O sociólogo italiano Domenico De Masi morreu aos 85 anos, em Roma.
Autor do conceito de ‘ócio criativo’, com um livro de mesmo nome que se tornou um best-seller. O conceito estabelece que o ócio,
longe de ser negativo, é um fator que estimula a criatividade pessoal.
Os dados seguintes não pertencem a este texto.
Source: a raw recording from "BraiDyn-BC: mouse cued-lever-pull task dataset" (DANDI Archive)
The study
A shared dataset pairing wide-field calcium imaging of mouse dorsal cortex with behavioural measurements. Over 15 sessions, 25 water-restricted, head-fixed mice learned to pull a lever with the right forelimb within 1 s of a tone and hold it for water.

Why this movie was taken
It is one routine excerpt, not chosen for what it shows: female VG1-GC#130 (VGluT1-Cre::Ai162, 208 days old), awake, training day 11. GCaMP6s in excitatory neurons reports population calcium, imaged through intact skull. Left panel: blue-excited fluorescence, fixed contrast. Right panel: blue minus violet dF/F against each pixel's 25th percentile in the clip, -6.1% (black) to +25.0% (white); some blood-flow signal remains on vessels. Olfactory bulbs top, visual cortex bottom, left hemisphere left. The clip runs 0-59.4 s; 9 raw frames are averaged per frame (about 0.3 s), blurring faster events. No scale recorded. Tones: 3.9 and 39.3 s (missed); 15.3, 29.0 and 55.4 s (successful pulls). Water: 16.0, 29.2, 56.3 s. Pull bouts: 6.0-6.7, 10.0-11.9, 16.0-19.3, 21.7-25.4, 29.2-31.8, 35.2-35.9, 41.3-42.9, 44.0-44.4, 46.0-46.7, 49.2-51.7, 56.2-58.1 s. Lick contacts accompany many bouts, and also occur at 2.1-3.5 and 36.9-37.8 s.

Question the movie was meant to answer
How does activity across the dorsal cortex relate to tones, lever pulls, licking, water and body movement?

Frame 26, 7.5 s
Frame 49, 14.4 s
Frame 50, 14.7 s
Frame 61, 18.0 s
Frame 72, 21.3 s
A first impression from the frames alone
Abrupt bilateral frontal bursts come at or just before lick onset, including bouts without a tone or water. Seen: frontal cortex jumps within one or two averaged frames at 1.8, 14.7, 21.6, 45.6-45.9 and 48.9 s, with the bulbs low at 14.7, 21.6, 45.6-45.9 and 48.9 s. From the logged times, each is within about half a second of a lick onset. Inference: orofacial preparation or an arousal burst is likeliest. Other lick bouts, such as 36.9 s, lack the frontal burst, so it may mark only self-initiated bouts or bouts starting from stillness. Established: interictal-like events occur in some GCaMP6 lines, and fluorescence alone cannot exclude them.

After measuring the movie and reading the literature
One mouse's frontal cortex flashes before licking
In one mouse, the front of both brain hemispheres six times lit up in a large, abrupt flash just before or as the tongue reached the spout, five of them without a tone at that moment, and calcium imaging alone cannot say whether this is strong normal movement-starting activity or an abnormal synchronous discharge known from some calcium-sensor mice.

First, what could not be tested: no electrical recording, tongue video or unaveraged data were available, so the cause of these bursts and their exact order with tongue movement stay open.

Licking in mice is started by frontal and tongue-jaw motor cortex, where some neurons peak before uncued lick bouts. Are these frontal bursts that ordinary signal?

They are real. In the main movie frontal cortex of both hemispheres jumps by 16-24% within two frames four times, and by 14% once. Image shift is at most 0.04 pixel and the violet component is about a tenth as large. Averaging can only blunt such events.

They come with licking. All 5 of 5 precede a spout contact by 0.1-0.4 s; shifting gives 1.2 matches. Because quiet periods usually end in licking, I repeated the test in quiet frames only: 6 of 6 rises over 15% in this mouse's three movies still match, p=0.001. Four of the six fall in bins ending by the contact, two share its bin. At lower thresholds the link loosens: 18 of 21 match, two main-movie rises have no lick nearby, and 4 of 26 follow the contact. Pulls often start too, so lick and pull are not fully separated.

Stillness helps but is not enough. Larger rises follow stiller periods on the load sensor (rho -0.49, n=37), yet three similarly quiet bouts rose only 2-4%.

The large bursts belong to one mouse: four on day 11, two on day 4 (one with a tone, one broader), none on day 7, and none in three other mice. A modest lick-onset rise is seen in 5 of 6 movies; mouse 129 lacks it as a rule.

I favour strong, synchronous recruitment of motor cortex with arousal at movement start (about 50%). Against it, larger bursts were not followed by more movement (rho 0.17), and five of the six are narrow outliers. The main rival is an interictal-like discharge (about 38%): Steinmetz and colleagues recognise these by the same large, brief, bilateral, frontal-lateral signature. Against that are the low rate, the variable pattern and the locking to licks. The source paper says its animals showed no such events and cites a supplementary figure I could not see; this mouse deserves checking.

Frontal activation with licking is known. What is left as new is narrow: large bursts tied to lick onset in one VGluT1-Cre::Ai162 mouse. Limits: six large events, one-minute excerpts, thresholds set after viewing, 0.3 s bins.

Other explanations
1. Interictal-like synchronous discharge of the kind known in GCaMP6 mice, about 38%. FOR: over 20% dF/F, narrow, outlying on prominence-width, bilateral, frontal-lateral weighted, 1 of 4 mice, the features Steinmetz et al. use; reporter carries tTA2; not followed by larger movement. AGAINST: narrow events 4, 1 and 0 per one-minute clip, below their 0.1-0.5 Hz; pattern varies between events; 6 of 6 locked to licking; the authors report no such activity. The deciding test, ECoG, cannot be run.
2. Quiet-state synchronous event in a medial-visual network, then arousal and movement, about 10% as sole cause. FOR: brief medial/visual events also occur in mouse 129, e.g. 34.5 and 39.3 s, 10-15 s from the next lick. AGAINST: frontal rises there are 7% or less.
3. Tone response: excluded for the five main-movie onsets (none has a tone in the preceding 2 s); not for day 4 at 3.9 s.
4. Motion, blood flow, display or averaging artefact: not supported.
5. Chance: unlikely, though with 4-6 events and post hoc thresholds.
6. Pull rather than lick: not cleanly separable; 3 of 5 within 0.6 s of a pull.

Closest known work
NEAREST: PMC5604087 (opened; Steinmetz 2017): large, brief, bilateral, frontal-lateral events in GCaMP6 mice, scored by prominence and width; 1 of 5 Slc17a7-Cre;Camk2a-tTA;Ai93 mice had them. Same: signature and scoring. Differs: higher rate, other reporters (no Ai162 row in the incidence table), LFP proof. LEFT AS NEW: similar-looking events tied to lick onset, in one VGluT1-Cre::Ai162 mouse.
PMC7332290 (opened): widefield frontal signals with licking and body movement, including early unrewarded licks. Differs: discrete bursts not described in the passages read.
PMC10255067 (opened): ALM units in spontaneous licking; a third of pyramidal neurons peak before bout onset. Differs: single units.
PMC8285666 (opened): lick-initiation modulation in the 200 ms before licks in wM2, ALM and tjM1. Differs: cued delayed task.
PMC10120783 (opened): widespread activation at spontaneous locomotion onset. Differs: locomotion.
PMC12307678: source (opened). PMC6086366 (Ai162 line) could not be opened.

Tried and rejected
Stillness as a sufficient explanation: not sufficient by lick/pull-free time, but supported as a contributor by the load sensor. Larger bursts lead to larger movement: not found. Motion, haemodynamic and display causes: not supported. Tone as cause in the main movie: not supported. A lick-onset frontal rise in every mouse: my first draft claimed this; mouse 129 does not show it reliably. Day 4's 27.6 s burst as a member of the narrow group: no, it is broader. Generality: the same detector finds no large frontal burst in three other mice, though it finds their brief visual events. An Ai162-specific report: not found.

De Masi residiu em 3 cidades
italianas: Nápoles, Milão e Roma.
Carreira
O sociólogo nasceu em
1938, em Rotello, uma pequena cidade da região de Molise, no
sul da Itália.
Começou a escrever
aos 19 anos, para a revista ‘Nord e Sud’, artigos de sociologia
urbana e do trabalho, e estudou em Paris, às vésperas do Maio de 1968, um movimento
político na França, marcado por greves e ocupações estudantis, que impulsionou
a politização da juventude.
Aos 22 anos, De Mais passou a lecionar na Universidade de
Nápoles.
Posteriormente, lecionou na renomada Universidade de
Roma, ‘La Sapienza’, onde fez por merecer receber o título de ‘Professor Emérito’,
e acabar sendo designado reitor da Faculdade de Ciências da Comunicação, dessa
mesma instituição.
Entre 1978 e 2000, dirigiu a S3. Studium,
escola de especialização em ciências organizacionais que fundou.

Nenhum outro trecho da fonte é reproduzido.